Data excerpts
○ ○ ○ ○ ○ ○ ○

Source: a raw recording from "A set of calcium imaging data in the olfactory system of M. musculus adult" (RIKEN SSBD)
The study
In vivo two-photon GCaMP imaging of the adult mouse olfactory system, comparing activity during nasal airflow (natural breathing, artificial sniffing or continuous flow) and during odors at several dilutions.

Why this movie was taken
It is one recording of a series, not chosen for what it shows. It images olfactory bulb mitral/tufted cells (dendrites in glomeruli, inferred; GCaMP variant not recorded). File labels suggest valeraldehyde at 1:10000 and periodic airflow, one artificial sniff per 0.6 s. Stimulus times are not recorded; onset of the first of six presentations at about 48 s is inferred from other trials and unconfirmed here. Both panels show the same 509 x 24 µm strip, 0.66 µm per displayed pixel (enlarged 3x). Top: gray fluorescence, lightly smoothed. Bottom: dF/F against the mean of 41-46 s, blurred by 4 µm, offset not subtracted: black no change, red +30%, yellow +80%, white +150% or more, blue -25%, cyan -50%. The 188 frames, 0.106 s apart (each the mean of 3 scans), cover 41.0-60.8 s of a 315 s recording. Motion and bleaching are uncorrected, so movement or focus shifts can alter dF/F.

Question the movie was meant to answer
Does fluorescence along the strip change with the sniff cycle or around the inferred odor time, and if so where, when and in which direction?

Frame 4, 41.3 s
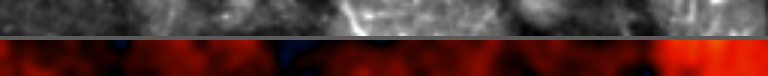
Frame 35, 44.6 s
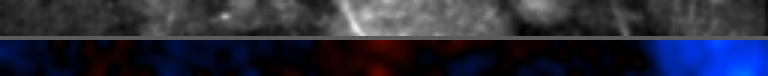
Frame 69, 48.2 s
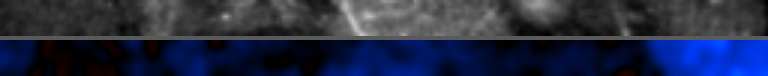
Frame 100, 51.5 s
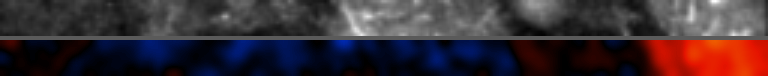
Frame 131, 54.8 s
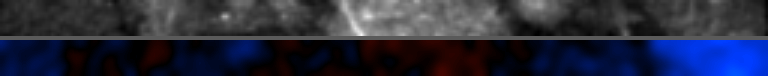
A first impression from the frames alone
Central glomerulus loses its airflow peaks for two sniffs while domains on both sides surge. Seen: the central tufts reach only about their mean at the two expected peaks (49.3 and 49.9 s) and dip to about 35% below, while neighbours across sharp borders rise 40-50%. The kymograph shows positive peaks in every other sniff and none in these two. The first frames after onset are described in the notes; the sheets show the opposite signs at 49.5 and 50.0 s. Known: short-axon and periglomerular cells can inhibit neighbouring glomeruli, and suppression can accompany excitation (PMC11908152). Inference: either lateral inhibition, or an odor that reduces firing of this glomerulus's own airflow-driven axons. The movie cannot separate them, and it is a single unmarked event.

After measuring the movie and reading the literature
Airflow pulses weaken beside odor-excited brain areas
In one recording, probably as a weak odor arrived, one unit of a mouse's smell center lost most of the pulse it shows with each puff of air, for two puffs, while areas on both sides lit up; a second unit weakened less, and the cause was not tested.

What could not be tested comes first. This is one event in one movie, with no blank trial, flow trace, sensory-axon recording or inhibition block. The mechanism is therefore untested, and even the odor and its onset are inferred.

What is seen is solid. Fluorescence follows each artificial sniff, period 0.599 s. The central glomerulus normally peaks at 0.35+-0.05 above baseline, but reaches only +0.02 and -0.03 in two consecutive sniffs (49.3 and 49.8-49.9 s) and returns to 0.30 in the next. The loss is 8.6 and 10.4 noise SDs, never beyond 2.6 elsewhere, and is present in 49 of 49 columns in both sniffs. Flanking domains meanwhile peak near +1.1 and +0.96, about twice what the reader read from later frames. A mild residual loss continues into the third sniff.

The effect is not private to the center. The far-right glomerulus, beyond an excited domain, falls from 0.50+-0.06 to 0.24 and 0.34 in 30 of 30 columns. The center loses 0.73 then 0.74 of its airflow amplitude; the right one 0.47 then 0.27. A small strip left of center is also low, but starts before the event and outlasts it, so I do not count it.

Motion and focus do not explain this. Gain loss would not give opposite signs, though the dark gap dims slightly in the second sniff and again later. Averaging three scans blunts peaks and hides onset order but cannot erase two peaks 0.6 s apart.

The best reading, by inference, is an ordinary odor-evoked suppressive response made visible by a strong airflow-driven baseline. Inhibition from excited glomeruli fits the timing and known physiology (PMC12236928). Against it, the right glomerulus falls no later than the excitation begins, the center recovers while one neighbor is still raised, and a later, smaller surge on the left leaves the center unchanged. An odor that quiets the receptor neurons themselves fits almost as well. A dip in nasal flow is less likely: the center's gain goes from 0.55 to 0.50 while the right one goes from 0.66 to 0.80, but unequal flow thresholds could rescue it.

The nearest opened paper, PMC11908152, already shows M/T glomeruli suppressed alongside excited ones; PMC6597857 shows inhalation-linked suppression. What remains is a sniff-by-sniff measurement of one example. The probable source, Iwata et al. 2017, could not be opened. Aligning all six presentations with blanks and a flow record is the next step.

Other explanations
1. Odor directly quiets the receptor neurons feeding C and E (about 38%). FOR: the loss is of airflow-driven peaks, begins about as early as the excitation, and C loses the same fraction twice (0.73, 0.74). AGAINST: nothing decisive; untested without axon imaging.
2. Brief nasal-flow dip at valve switching (about 12%). FOR: C and E fall in the same two sniffs; no flow trace exists. AGAINST: a common dip should move both together, but from first to second sniff C's gain goes 0.55 to 0.50 while E's goes 0.66 to 0.80 (other sniffs 1.00+-0.05 and 1.00+-0.03). Unequal flow thresholds could still rescue it. Phase changes are small but outside usual spread: C 108 versus 114+-3 deg, E -162 versus -167+-2.
3. Focus, motion or gain artefact (about 4%). AGAINST: no lateral shift, fine structure in C and E as in normal sniffs, opposite signs in the same frames. FOR: slight gap darkening in sniff 2; no calcium-insensitive channel.
4. Chance or arousal change (about 2%). AGAINST: z below -8 in two consecutive sniffs, none below -2.6 elsewhere in C.

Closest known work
Nearest: PMC11908152 (passages opened): two-photon calcium imaging of M/T glomeruli in awake mice; excitation and suppression occur together and suppression grows with excitation. Same: suppressed glomeruli alongside excited ones. Differs: concentration series rather than loss of individual airflow-driven sniff peaks. Left as new: only the sniff-by-sniff numbers of one event.
PMC6597857 (passages opened): artificial inhalation; odor-evoked inhalation-linked suppression in 9% of MC-odor and 2% of superficial tufted-odor responses, and its detection depends on baseline activity. Same kind; differs: cells, 0.25 Hz.
PMC12236928 (passages opened): responsiveness of M/T cells drops after about 30 ms of background odor, for over 180 ms, attributed to other glomeruli. Supports bulbar inhibition; differs: optogenetic probe, no airflow rhythm.
PMC13116878 (passages opened): basal glomerular activity partly driven by airflow, allowing odors to act by graded decreases. Differs: slow basal calcium.
PMC7335155 (passages opened): receptor-neuron antagonism in mixtures; mentions inhibitory responses in glomeruli and OSN bodies, cites Inagaki et al. 2020. Supports the peripheral rival; differs: odor-odor interactions.
PMC3027679 (passages opened): stopping nasal airflow abolishes respiration-related slow LFP rhythm in rat bulb. Relevant to the flow-dip rival.
PMC3610170 (passages opened): nothing closer found.

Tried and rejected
Suppression private to C: rejected, E falls too. A fixed fraction per glomerulus: rejected for E. Strip m as a third suppressed region: dropped, not time-locked and mainly in its top half. Common-scale flow dip: disfavored, C and E gains move in opposite directions between sniffs. Sideways shift: none. Focus: fine structure normal. Dark gap as proof of constant gain: weakened; opposite signs carry that argument. Surge in A as sufficient cause: not supported at frame 124. Averaging or excerpting: each frame is the mean of 3 scans (0.106 s), which hides onset order and blunts peaks but cannot create two missing 0.6 s peaks; the 4 um blur and 41-46 s baseline affect the color panel, while my numbers use the lightly smoothed gray panel and a template from other sniffs. The excerpt leaves one event. Sources not retrieved: Iwata 2017, Economo 2016.

○ ○ ○ ○ ○ ○ ○

§ **What you will do**: If the word "adult" appears in a line above, copy that line.

§ **Answer to the exercise**:
Source: a raw recording from "A set of calcium imaging data in the olfactory system of M. musculus adult" (RIKEN SSBD)
In vivo two-photon GCaMP imaging of the adult mouse olfactory system, comparing activity during nasal airflow (natural breathing, artificial sniffing or continuous flow) and during odors at several dilutions.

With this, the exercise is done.